Obama easily carried Iowa in 2008, but the state voted heavily Republican in midterm elections two years later. Republican George W. Bush barely won the state in 2004, after Democrat Al Gore narrowly defeated him in 2000.
Obama volunteers cite the president's program to help young illegal immigrants, the health care reform law and increases in college aid as good for Latinos. Republicans argue that Romney can boost the economy, noting high unemployment rates among Latinos, and appeal to Latinos on conservative social issues such as abortion.
"Both parties understand the numbers," said Mark LeRette, the GOP chairman in Muscatine County, which has one of the state's largest Latino populations. "This could be a close election, and that's going to be a cross-section that could help decide it."

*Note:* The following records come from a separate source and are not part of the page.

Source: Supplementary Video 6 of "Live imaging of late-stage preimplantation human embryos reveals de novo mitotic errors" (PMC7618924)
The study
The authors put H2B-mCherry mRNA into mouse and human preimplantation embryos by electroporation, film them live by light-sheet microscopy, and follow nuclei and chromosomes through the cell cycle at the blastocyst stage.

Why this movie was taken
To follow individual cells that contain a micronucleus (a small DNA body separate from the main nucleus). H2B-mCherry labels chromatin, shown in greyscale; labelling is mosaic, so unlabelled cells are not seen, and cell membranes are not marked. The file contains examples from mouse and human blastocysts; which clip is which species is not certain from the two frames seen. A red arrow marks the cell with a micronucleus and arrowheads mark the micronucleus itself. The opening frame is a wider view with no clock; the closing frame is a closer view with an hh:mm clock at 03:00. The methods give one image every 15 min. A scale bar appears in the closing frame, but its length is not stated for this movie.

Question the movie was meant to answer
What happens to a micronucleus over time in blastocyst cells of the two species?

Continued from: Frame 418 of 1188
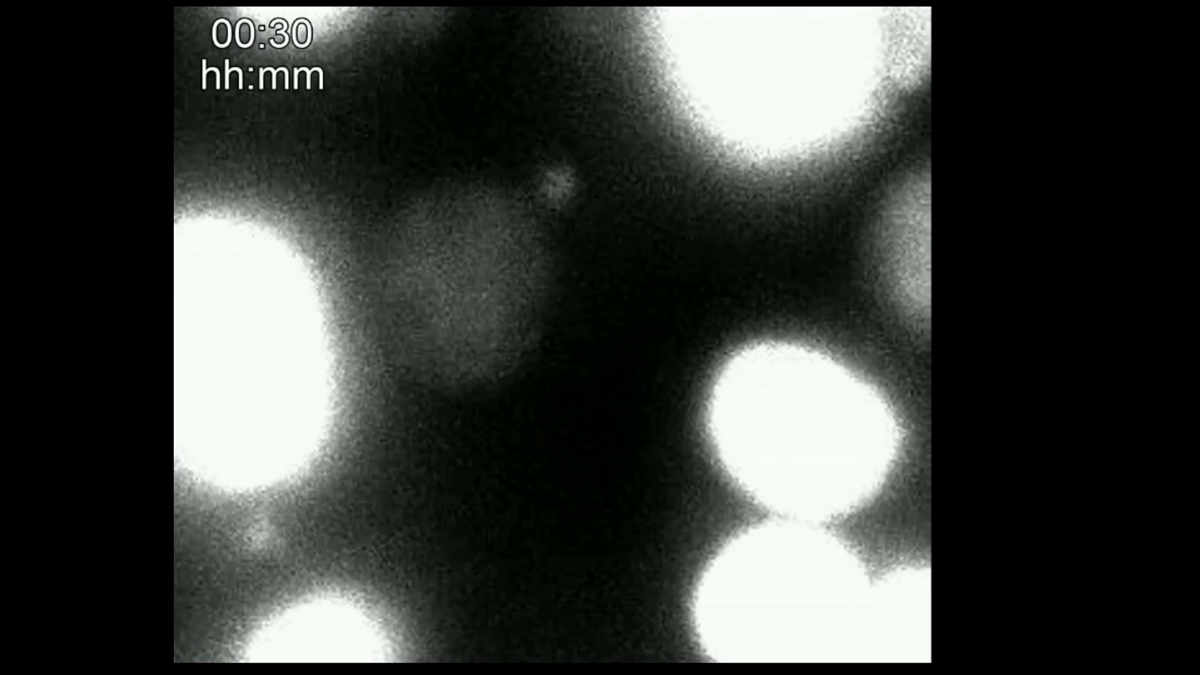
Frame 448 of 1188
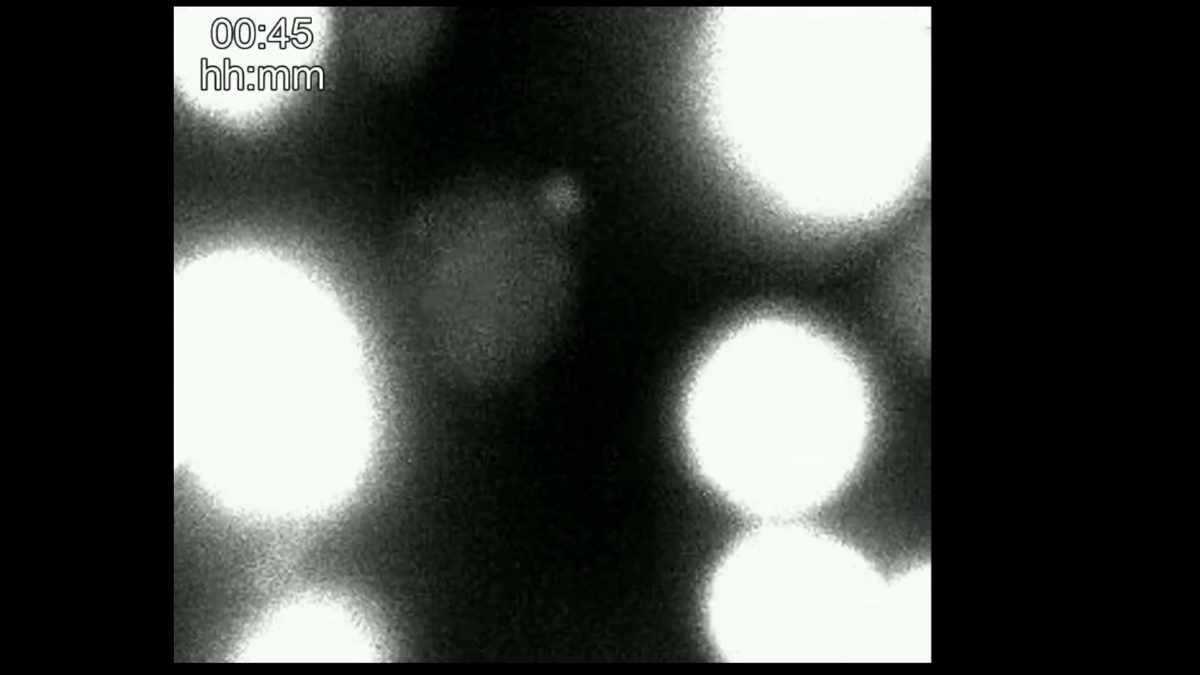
The human micronucleus comes to lie against the main nucleus, but remains a distinct body, so fusion is not shown. Clear of the nuclear edge in the carried-over 00:15 image, it overlaps or touches that edge at 00:30 and stays there at 00:45, when both have shifted slightly the same way. Keeping its place on the nucleus as they shift further supports one cell holding both. It dims at 00:30 and recovers by 00:45, so depth is likelier than DNA loss. Contact could come from cytoplasmic crowding or nuclear rotation, but overlap in depth would look the same. The main nucleus is still smooth, without visible condensation, so the cell is probably in interphase.

The surrounding nuclei keep shifting, and one that bulged becomes round; rotation or an overlapping neighbour moving away could explain this, since saturation hides its chromatin. The second speck gives way to haze, probably leaving focus.

My carry-over reading is confirmed: the cells change position while the clock still reads 00:30.

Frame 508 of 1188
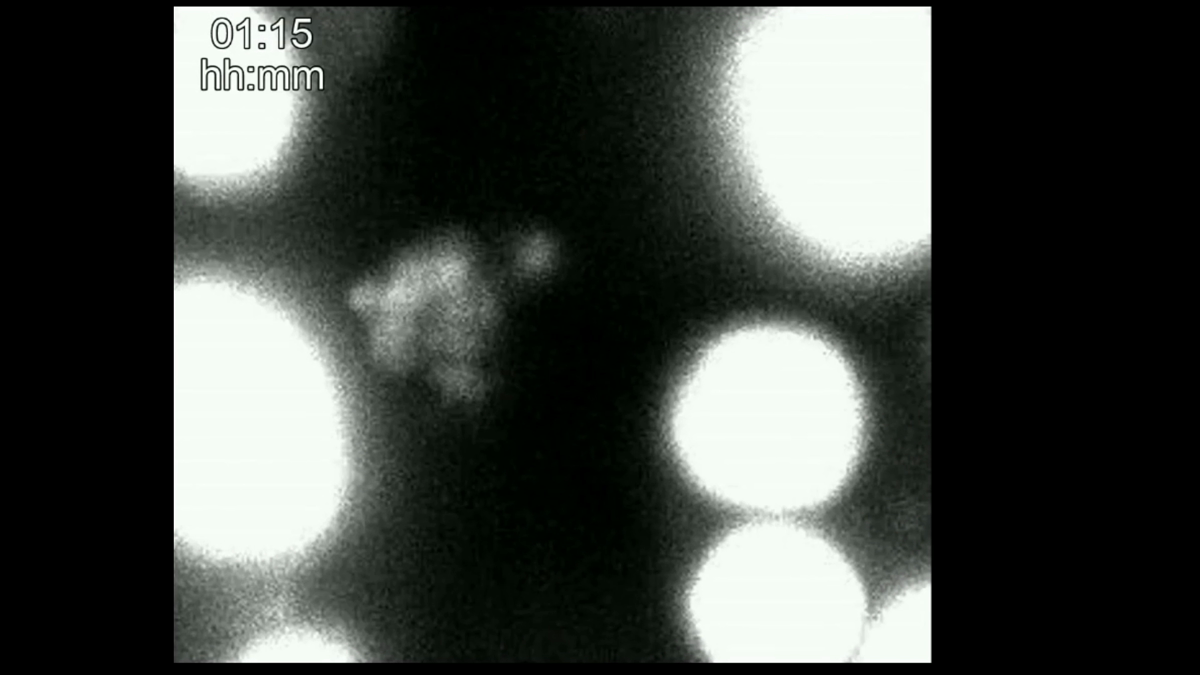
The human marked cell enters mitosis with its micronucleus still outside the main chromosomes. At 01:00 its nucleus is smooth and the micronucleus sits on its edge. By 01:15 the nucleus has become a smaller, brighter, ragged clump, probably prometaphase, with the envelope broken down and the spindle beginning to gather chromosomes. Compaction concentrates the same H2B-mCherry, which explains most of the brightening, roughly twofold. A dying nucleus is possible, but usually breaks into rounder, smoother bodies. The change fits within about one 15-minute interval, so the cell was probably in G2 when the clip began.

As the main chromatin draws in, a clear gap opens beside the micronucleus, so their earlier contact was touching or overlap, not fusion, unless this is a newly displaced chromosome. The micronucleus does not match the main chromatin: once the overlapping nucleus is allowed for, it brightens by only about a tenth, within its earlier swings, and does not shrink. Its DNA may already have been compact, or may be condensing late, though a body this small is too blurred to show modest compaction. Whether its DNA attaches to the spindle remains open. A small lobe on the clump's far side could be a chromosome not yet gathered in. Neighbouring nuclei stay smooth-edged, so divisions here are not synchronous.

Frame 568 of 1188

LeRette, who hands out bilingual campaign literature at the county fair and summer parades, calls Latinos "a naturally conservative community." He hopes Republicans are doing enough to court Latino voters.
For many Latinos, the choice will be between a president they feel has ignored them and a challenger who could be worse, said Ila Plasencia, 85, of West Des Moines.
"I'm not happy with either one, but if Mitt Romney gets in, I think it's going to be hell for the Latinos. He wants to do a lot of things that is contrary to what we want," said Plasencia, an influential community activist who runs a nonprofit that helps new citizens and promotes education.
Obama is trying to patch up hard feelings. In a three-day trip to Iowa in August, he had a campaign rally in Marshalltown, a city of 28,000 with a sizable Latino population. His campaign created a council of 26 Latino leaders to mobilize voters.
LULAC, a nonpartisan group, is contacting Hispanic voters and asking them to help find family members to register. Organizers will set up booths at upcoming Latino festivals in Cedar Rapids, Davenport and Fort Madison. The goal of signing up another 15,000 Latino voters should be achievable, said LULAC state director Joe Henry.
"When it comes to the Latino community in Iowa, neither political party has ever done an aggressive campaign like this," he said. "It's significant for us, and I think it's significant for the election."